Last, but certainly not least, we move onto this idea of “getting” variables from a class. To get the value of our self.current variable, we should use the best practice of putting it in a function and then calling the function to get the value so that we don’t mix up our instances. We set up the function and pass in the instance, and just tell Python to return the value.
Using Classes in Python
In another file, we put in this code. Once we run it, we see it prints 2 to our screen. All of that work just to get the result of 2! Anyways, let’s break this guy down. First, I have assumed that both of your classes are in the Python directory. Next, we use from ClassOne, which basically gives Python a reference to which file we are talking about. Then, we polish the statement off with import *. It just means that we want all of the classes in the file. In our case, we only have one class, the Calculator class.

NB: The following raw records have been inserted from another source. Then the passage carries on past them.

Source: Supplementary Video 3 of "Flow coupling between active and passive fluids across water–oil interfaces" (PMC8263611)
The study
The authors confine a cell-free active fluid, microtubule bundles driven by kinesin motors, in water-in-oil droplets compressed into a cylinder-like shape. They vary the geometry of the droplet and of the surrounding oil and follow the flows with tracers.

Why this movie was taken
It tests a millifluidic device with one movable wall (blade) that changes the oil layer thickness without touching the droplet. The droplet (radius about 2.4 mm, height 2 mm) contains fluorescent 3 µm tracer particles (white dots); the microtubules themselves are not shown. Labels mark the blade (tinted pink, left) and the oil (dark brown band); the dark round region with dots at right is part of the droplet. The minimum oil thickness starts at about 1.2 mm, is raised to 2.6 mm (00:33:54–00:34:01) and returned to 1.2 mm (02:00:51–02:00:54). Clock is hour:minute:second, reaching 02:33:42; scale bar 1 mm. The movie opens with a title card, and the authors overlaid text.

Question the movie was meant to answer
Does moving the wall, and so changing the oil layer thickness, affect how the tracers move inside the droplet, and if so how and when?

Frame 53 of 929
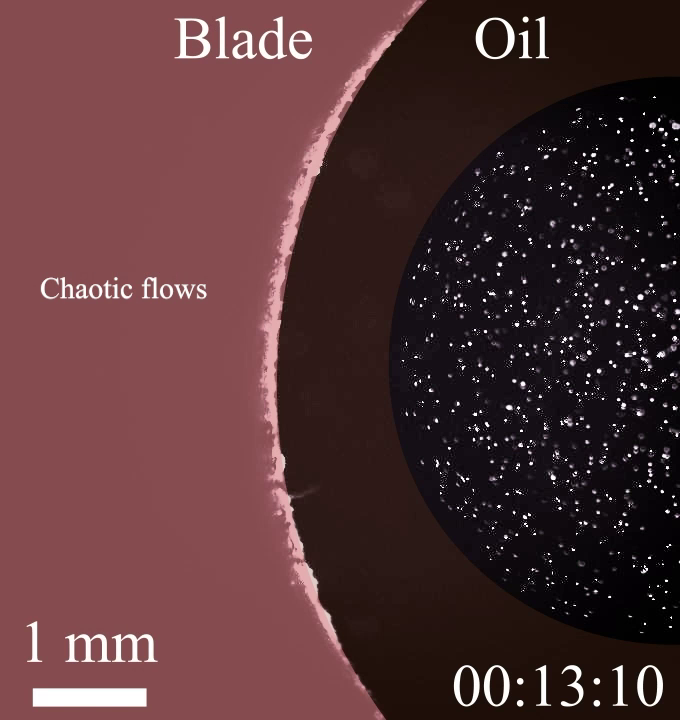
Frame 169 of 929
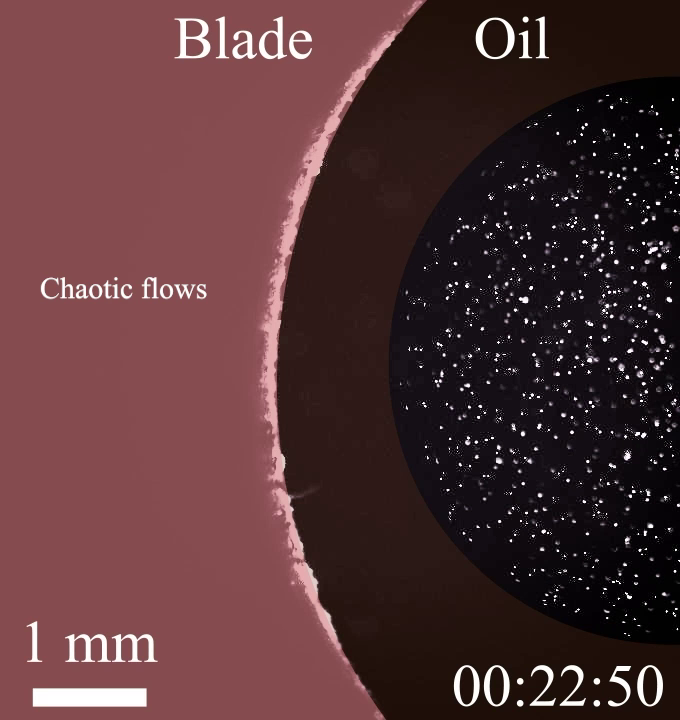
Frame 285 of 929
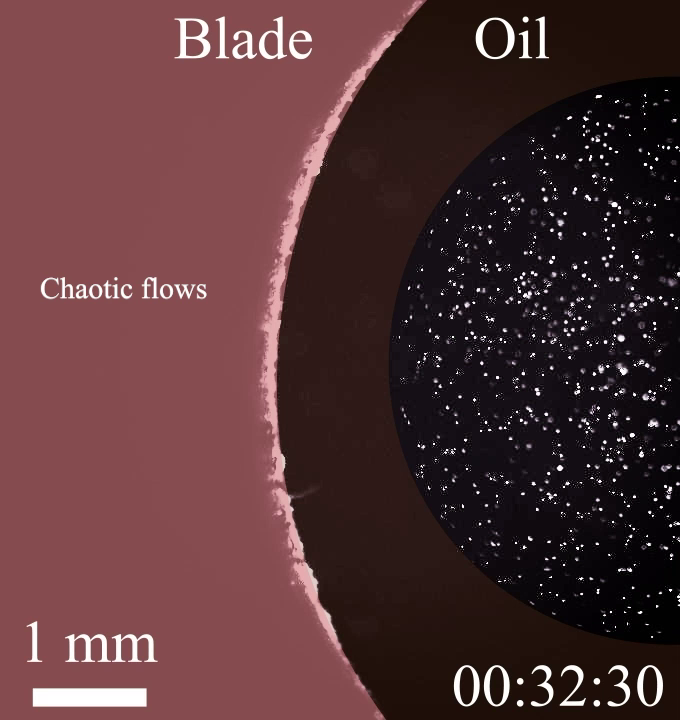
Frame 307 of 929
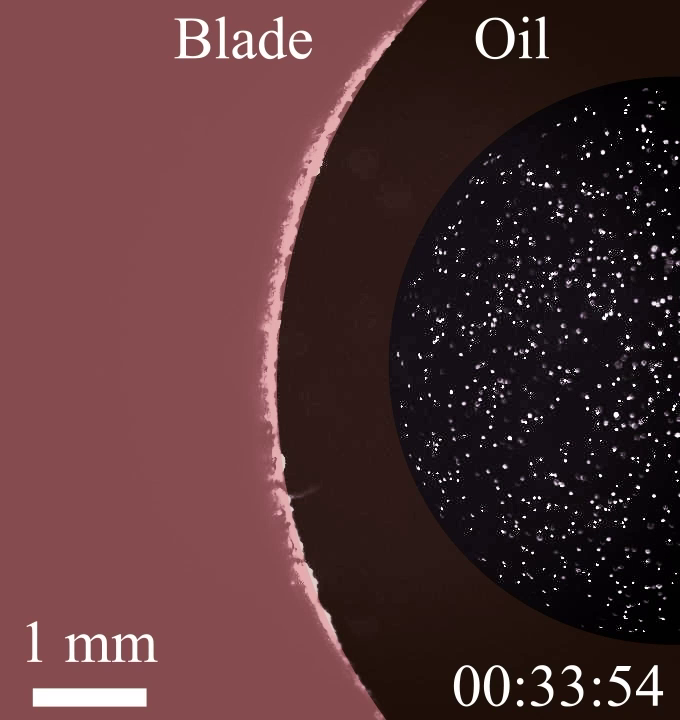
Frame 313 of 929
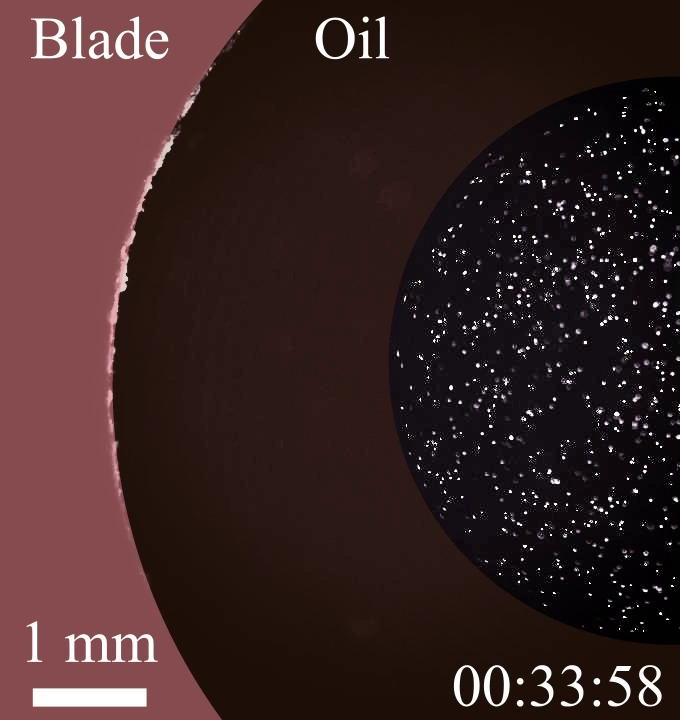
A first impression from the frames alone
Thick oil may prolong a circulating state the droplet already visits, not create it. Behind thin oil the minute-averaged rotation score was not simply zero. It swung from about +0.4 near 00:17:30 to about -0.3 near 00:20:30, and reached -0.4 to -0.5 just before the wall moved, each swing lasting minutes. Single minutes behind thick oil later in the movie (about +0.25 to +0.6) overlap these swings in size. What clearly separates the two states is persistence of sign: every measurable thick-oil minute was anticlockwise, while thin oil averaged near zero. Inference: microtubule-bundle stresses may line up by chance in either state, and low oil drag may lower the rate at which the alignment is lost or reverses. That differs from an on/off switch between chaos and circulation and predicts lifetimes that lengthen with oil thickness.

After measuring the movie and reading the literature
Thin-oil rotation swings resemble ordinary chaotic-flow fluctuations
Behind thin oil this droplet's flow leans one way and then the other for minutes at a time, which the authors already plotted; the one lean under way when the oil was thickened faded instead of lasting longer.

The decisive test of this idea could not be run. It needs hours of whole-droplet recording at several oil thicknesses; this movie shows half of one droplet, in short clips, with one wall opening.

The droplet holds an active fluid that flows chaotically or circulates as one body, depending on the oil around it. The first reader noticed that behind thin oil the rotation score leaned one way and then the other for minutes, and proposed that thick oil only prolongs a rotation the droplet already visits.

The leans are real. Tracers cannot be matched by ordinary correlation at 10 s spacing, so I measured displacements statistically. Thin oil averaged -0.02, yet reached +0.36 at 00:17 and -0.40 at 00:32, with minute noise near 0.04. Frames 1 s apart at the wall move give -0.31. Thick oil was anticlockwise in 21 of 21 measured minutes. Overlap in size is limited: 4 of 21 baseline thin minutes reached the weakest thick minute.

The interpretation is not supported. The one wall opening came during a clockwise lean, which faded to about -0.07 in the second minute; the authors' curve then grows the other way over half an hour. Baseline scores form one group around zero. In Video S2's thin droplet, half-views swing to -0.45 and +0.41 while the whole stays within -0.20 and +0.27, so a half-view enlarges swings. The source's mean score is also non-monotonic in thickness, with circulation at 0.34 mm and weaker at 9.6 mm.

Several results go against my reading of ordinary fluctuation. The final thin clip was clockwise in 7 of 7 minutes. All visible sectors were clockwise at 00:31-00:34. Video S4's tall chaotic droplet swung as a whole, from -0.38 to +0.35. The thin score remembers longer than local flow unless a drift is removed, and my random-signal comparison (14-25% of records) borrows its spread from the same record. The baseline also falls in the first 35 min, when even a thick-oil droplet fluctuates in Fig. 1d, so start-up is a live rival.

The swings themselves are already plotted in Fig. 8c, and the text says thin-oil scores fluctuate. The nearest other paper I opened, on bacterial vortex reversals, concerns a different system and control. What would be new is only the lifetime reading, and it stays untested. I score it low: real swings, known from the source, most likely ordinary fluctuation.

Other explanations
A. Thick oil lengthens the lifetime of a pre-existing rotating state (the reader's idea): about 12%. For: minutes-long thin runs including 7 of 7 clockwise at the end; 21 of 21 thick minutes one sign; after re-thinning 3 of 3 measured minutes stay anticlockwise at +0.18 to +0.29. Against: the one episode present at opening was not prolonged; single central baseline peak; in the source's whole-droplet trace the thin droplet stays within about -0.22 to +0.21 and the thick one above about 0.36 after 1.05 h (by eye), close to the reader's own refutation test; the time-averaged score is non-monotonic, about 0.46 at 0.34 mm, 0.06 at 1.1 mm, 0.53 at 2.6 mm, 0.31 at 9.6 mm, although mean score is not lifetime.

B. Start-up or ageing: about 20%. The baseline lies in the first 35 min, when even the thick droplet of Fig. 1d swings between about -0.22 and +0.28 and overlaps the thin one. This could produce the drift and part of the later build-up. Against: large thin swings also occur after 2.4 h in Fig. 8c. Not separable with one droplet.

C. Measurement noise: under 3%. Minute noise 0.04, shuffling gives p<0.001 for the baseline maximum, and 1 s frames give the same sign at the wall move.

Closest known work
PMC8263611 (source, opened; nearest): the same swings are in Fig. 8c and similar ones in Fig. 1d. Left as new: only the proposal to read them as lifetimes, which is untested.
PMC11929451 (opened, passages): bacteria in wells of growing radius go from persistent vortex to periodic reversals to turbulence. Same: sign persistence as the key quantity. Differs: polar bacteria, well radius rather than oil as control; it says nematic systems modulate without reversing.
PMC12708656 (abstract only): simulated bistability and hysteresis between laminar and chaotic active nematics; unbounded, no droplet or oil.
PMC8452819, PMC10133263 (abstracts only): microtubule circulation in a simulated trap and in small droplets; no oil-thickness control in the abstract openings.

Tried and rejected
Window PIV at 10 s spacing: at chance, discarded. A value of -0.21 after the wall opened used too few background pairs; with the pooled background it is -0.15 then -0.07. Sector values with unstable denominators (last sector of 2:27-2:33; small inner bins) were not used. The Mann-Whitney p treats correlated minutes as independent and is not relied on. The random-process test takes its spread from the undetrended record, so it cannot be combined with the shorter detrended memory. The fast-forward clips (100 s steps) cannot be measured. Frame 763 is out of clock order (02:00:52, blade back); pairs touching it were not used. PIV averaging can raise scores, so S2 and S4 values are not directly comparable with S3.

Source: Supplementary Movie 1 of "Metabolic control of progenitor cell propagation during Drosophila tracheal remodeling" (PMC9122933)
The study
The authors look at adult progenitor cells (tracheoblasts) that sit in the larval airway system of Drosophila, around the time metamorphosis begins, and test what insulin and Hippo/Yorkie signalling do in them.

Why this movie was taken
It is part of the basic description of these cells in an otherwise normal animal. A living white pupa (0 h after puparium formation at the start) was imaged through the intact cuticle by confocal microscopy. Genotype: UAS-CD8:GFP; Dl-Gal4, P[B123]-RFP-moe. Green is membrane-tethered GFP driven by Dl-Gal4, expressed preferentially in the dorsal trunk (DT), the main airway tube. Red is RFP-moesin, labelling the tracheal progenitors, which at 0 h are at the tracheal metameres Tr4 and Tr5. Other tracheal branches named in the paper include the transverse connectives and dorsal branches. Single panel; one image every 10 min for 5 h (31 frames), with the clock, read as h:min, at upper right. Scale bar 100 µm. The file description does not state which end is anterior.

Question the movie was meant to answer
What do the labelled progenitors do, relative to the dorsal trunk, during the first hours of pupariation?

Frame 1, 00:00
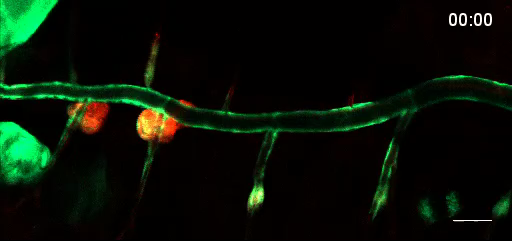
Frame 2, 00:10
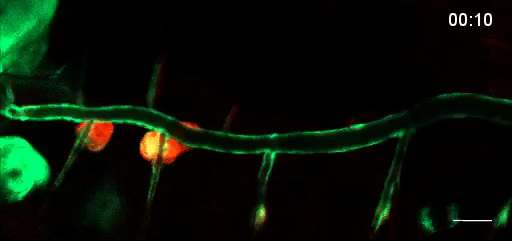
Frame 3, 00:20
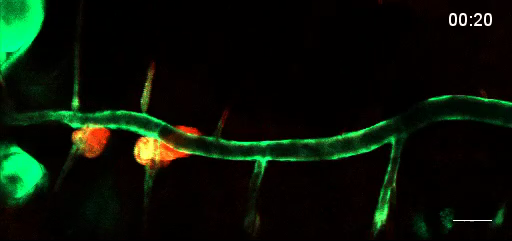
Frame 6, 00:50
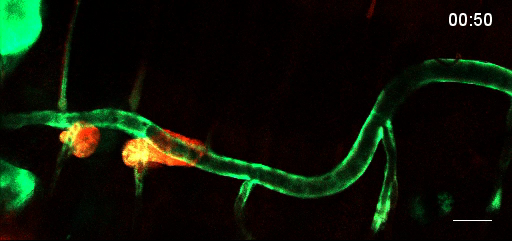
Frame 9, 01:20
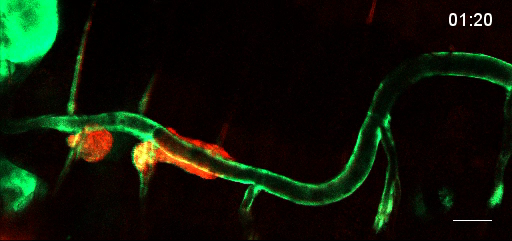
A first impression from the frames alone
Progenitors carrying both labels tend to stay at the connective while those with mainly RFP lead the migration. Seen: in the second niche, GFP overlap is strongest at the connective from the start and remains in the rear remnant, whereas the advancing sheet is mainly RFP. The first niche has a small lobe on the far side of its connective from the main mass. That lobe stays there and shows increasing GFP overlap by about 02:20-03:20 as the main mass spreads away. Inference: Dl-Gal4 activity, possibly reflecting Delta expression, may mark a resident subset that differs from the migrants. Overlying connective cells could produce the same overlap, so this is a hypothesis.

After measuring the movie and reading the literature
Dl-Gal4-bright progenitors trail as GFP-dim cells lead
In one filmed fly pupa, progenitor clusters on the airway are already patterned when migration starts: cells far from the main tube carry a brighter Dl-Gal4 reporter and trail behind dimmer cells, which fits known zones of the cluster and does not show that Delta holds cells back.

No cell could be tracked, Delta was not perturbed and no section through the clusters exists, so whether double-labelled cells choose to stay is untested. What can be seen is where reporter brightness lies.

At the start of metamorphosis, tracheal progenitors leave two clusters and crawl backward along the dorsal trunk. In the second cluster of this one animal the pattern is real: the rear exceeds the migrating front in green/red in 16 of 16 measured frames, at least twofold in 12, with clipped pixels and trunk wall excluded. The bright lobe is a rounded body beside the connective lumen, red as well as green. In the first cluster, hand-placed regions show the far-side lobe above the trunk-side mass in 11 of 11 frames. Fig. 1b, a separate fixed sample, shows distal co-label and trunk-side magenta in 2 of 2 clusters. The difference therefore precedes migration.

Several measurements go against the stronger claim. Rear against the whole sheet is twofold in only 6 of 16 frames and nearly equal at 1:20 with strict masking (0.51 versus 0.47). A bright share appears in the sheet at 1:20-2:00 and survives stricter wall exclusion. Bright pixels go from 626 at 0:20 to 689 at 2:00 and 120 at 5:00. The sheet is not GFP-free. The small lobe of the first cluster shows no net gain: its ratio begins near 0.8, dips and recovers to 0.69, beside a green connective. Cells may be leaving, silencing or diluting the reporter.

Movie 2, with a cell-cycle reporter, offers a parallel but not a repeat: cycling cells lie distal and rearward in 22 of 22 cluster-frames, one of them a tie along the trunk axis. In the second cluster they too leave the connective by 5 h. The paper says proliferating cells reside in the niche, and says nothing of Dl-Gal4 in progenitors in the passages found.

The ordinary explanation is zonal patterning. Cells nearest the trunk form a Cut-free, FGF-receptor-positive, non-dividing zone (PMC7050688). The nearest paper, PMC10917797, finds a Cut-positive subset, migration restrained by Cut, and Notch activity in a subset. Near cells first, far cells last would give what is seen. That Dl-Gal4-bright cells are the Cut-positive or cycling zone is inference. What is left as new is only that Dl-Gal4 brightness follows this axis and the order of exit.

Deciding test: Dl protein, Cut and Fucci in one animal, photoconverted distal cells followed for 5 h, and Delta removed from that zone alone.

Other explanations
1. A resident Delta-expressing subset actively retained by Notch signalling: about 12%. For: bright patch still at the connective at 5 h, 1 of 1 measured remnant; Notch supports Cut, and Cut slows migration. Against: GFP decay and the bright share in the sheet; position alone predicts who leaves last; Gal4/CD8-GFP perdures and is not Delta protein (established knowledge). Untested: no perturbation.
2. GFP only in overlying or underlying connective epithelium: about 10% as sole cause. For: the connective is GFP-positive and crosses the lobes, and no optical sections are available; it may dominate the late niche-1 signal. Against: bright round body outside the lumen walls with matching red; co-label inside 2 of 2 clusters in Fig. 1b.
3. Thickness, clipping or channel lag: about 8% as sole cause. For: red clips, lag up to 4 px, rear red also falls. Against: unclipped ratios keep rear above front in 16 of 16 frames.
4. Reporter turned off or diluted on migration: a contributor. For: sheet and front ratios decline with time (front 0.35 at f3 to 0.17 at f31). Against as sole cause: the difference exists at frame 1.

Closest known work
Nearest opened: PMC10917797 (terms plus two long passages; cites this work as ref 31). Same: molecularly distinct progenitor subsets, a Cut-positive one whose factor restrains migration, Notch reporter in a subset, Delta knock-down in SB, TC or DT lowering Notch activity in progenitors. Differs: Delta is described mainly for the trunk; no Dl-Gal4 subset is followed live in the passages read.
PMC7050688 (opened by terms). Same: zones 1-4, zone 1 nearest the trunk Btl-positive and non-mitotic. Differs: no Dl-Gal4 and no live order of exit in the passages read.
PMC4718809 (opened by terms): Delta domains and Notch borders in Tr2; Ser in the spiracular branch. Differs: another metamere, no migration of these clusters.
PMC12148326 (opened by terms): collective migration of the same progenitors, Fat at the leading edge. Differs: no Delta label.
Pitsouli and Perrimon 2010/2013 (PMC2964094, PMC3982146): not in the open collection, known only as cited in PMC7050688. Chen and Krasnow 2014: not found, known only from the peer review file.
LEFT AS NEW: only that Dl-Gal4 reporter brightness follows the distal-proximal axis and the order of exit, in one live animal.

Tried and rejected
Frame-1 ratio as a clean number: rejected, red clipped in 54-61% of both ROIs; unclipped pixels used. My earlier "about twofold at most frames" for rear vs whole sheet: withdrawn, 6 of 16; it holds for rear vs front, 12 of 16. Steady GFP gain in the niche-1 lobe: rejected, non-monotonic and confounded by the connective and lag. Red rim at f7 as a GFP-free layer: rejected, 4 px lag. Wall spill as the whole cause of the bright share in the sheet at f9-13: not supported, it survives stricter exclusion. First lower-edge profile: noisy where it caught connective or wall, replaced by a wall-excluded mask. Movie 3 as a repeat: rejected, no green channel. Whole-field Fucci positions: mixed clusters, redone per niche with hand-set x limits. Trunk brightness as a bleaching control: unusable, changes with movement and focus.

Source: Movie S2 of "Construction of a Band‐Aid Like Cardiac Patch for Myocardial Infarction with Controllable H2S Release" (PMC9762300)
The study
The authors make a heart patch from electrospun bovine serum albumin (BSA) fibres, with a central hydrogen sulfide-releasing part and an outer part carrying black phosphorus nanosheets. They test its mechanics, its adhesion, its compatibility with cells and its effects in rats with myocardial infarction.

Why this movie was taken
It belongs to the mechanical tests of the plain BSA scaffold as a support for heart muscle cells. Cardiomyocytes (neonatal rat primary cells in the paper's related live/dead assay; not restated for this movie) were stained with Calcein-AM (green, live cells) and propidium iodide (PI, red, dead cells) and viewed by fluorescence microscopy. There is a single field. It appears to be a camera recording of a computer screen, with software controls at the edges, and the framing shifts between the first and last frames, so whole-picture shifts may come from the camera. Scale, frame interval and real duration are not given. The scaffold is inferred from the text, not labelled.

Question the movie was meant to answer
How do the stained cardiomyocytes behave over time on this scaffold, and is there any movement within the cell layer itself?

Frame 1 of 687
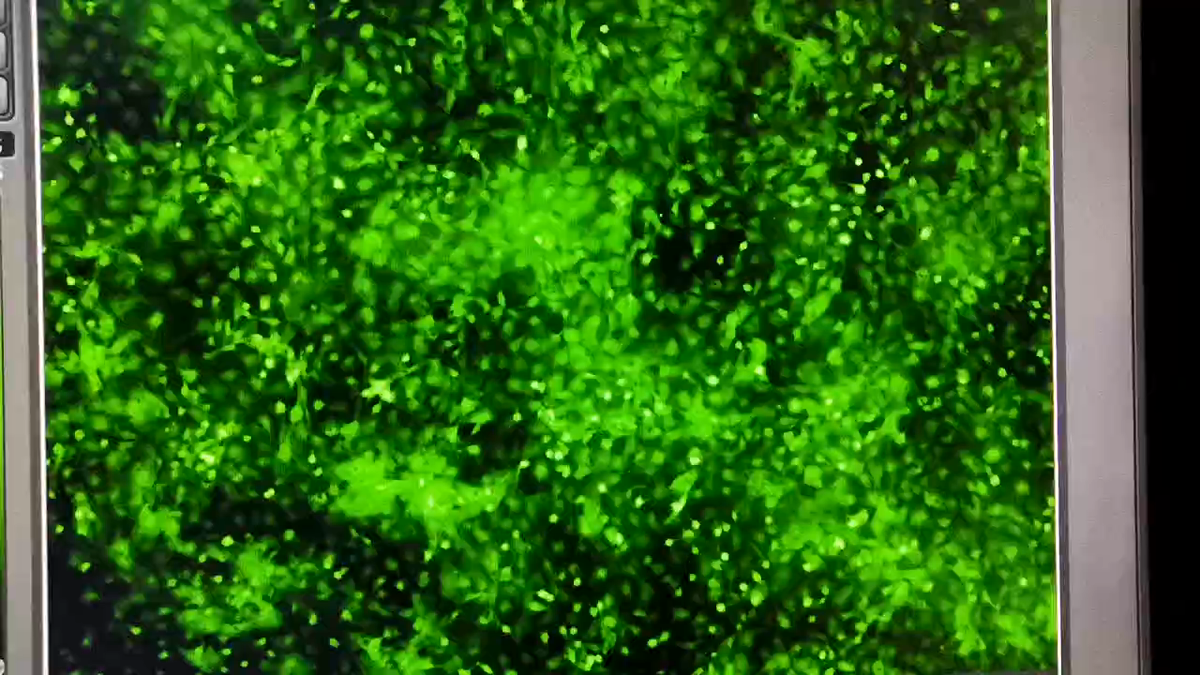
This is a living layer of heart muscle cells, probably neonatal rat cardiomyocytes, on what the text implies is a mat of electrospun albumin fibres. Living cells take up Calcein-AM, cut it with their esterases and trap the fluorescent product behind an intact membrane, whereas PI enters only cells whose membrane has failed. In other cultures, neonatal cardiomyocytes grip their substrate through focal adhesions, join through adherens and gap junctions, and beat spontaneously; calcium release drives the sarcomeres, and coupling lets neighbours shorten together. The test is whether this layer moves by itself and whether a compliant support gives with it. Calcein reports viability rather than calcium, so contraction should appear as cells shifting relative to one another, distinct from whole-picture camera shifts.

At the start most visible cells are alive, retaining calcein throughout a dense but uneven layer. Spread, angular or elongated cells merge into crowded patches, where contact could allow coupling, while small, rounded, very bright cells lie in the sparser areas and are probably weakly attached. Blurred cells beside sharp ones suggest several depths, as on a fibrous mat. I see no clear PI-positive cells, though that channel may not be displayed. One frame cannot show beating, and calcein alone cannot separate myocytes from fibroblasts.

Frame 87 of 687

Next, we create an Calculator object calledmyBuddy by assigning it to the Calculator class with myBuddy = Calculator() . Now, this gives myBuddy all of the functions and variables in the Calculator class. (Note: once myBuddy gets those variables and functions, we call them properties and methods). Since we already initialized myBuddy, it has a property of current, and we see that property as a variable called self.current in the Calculator class that is set to 0. So, now we just call myBuddy.add(2) method, which is the add function in our Calculator class. Put simply, this is just 0 + 2. Finally, we output our instance class variable self.current by using the myBuddy.getCurrent() that returns our variable.
Well done! That was a long one. Take a breather. That’s one of the toughest concepts in programming to wrap your mind around. Believe it or not, when you use strings, lists, dictionaries, etc., they all are made from classes. Soon, we will dive deeper into object oriented programming.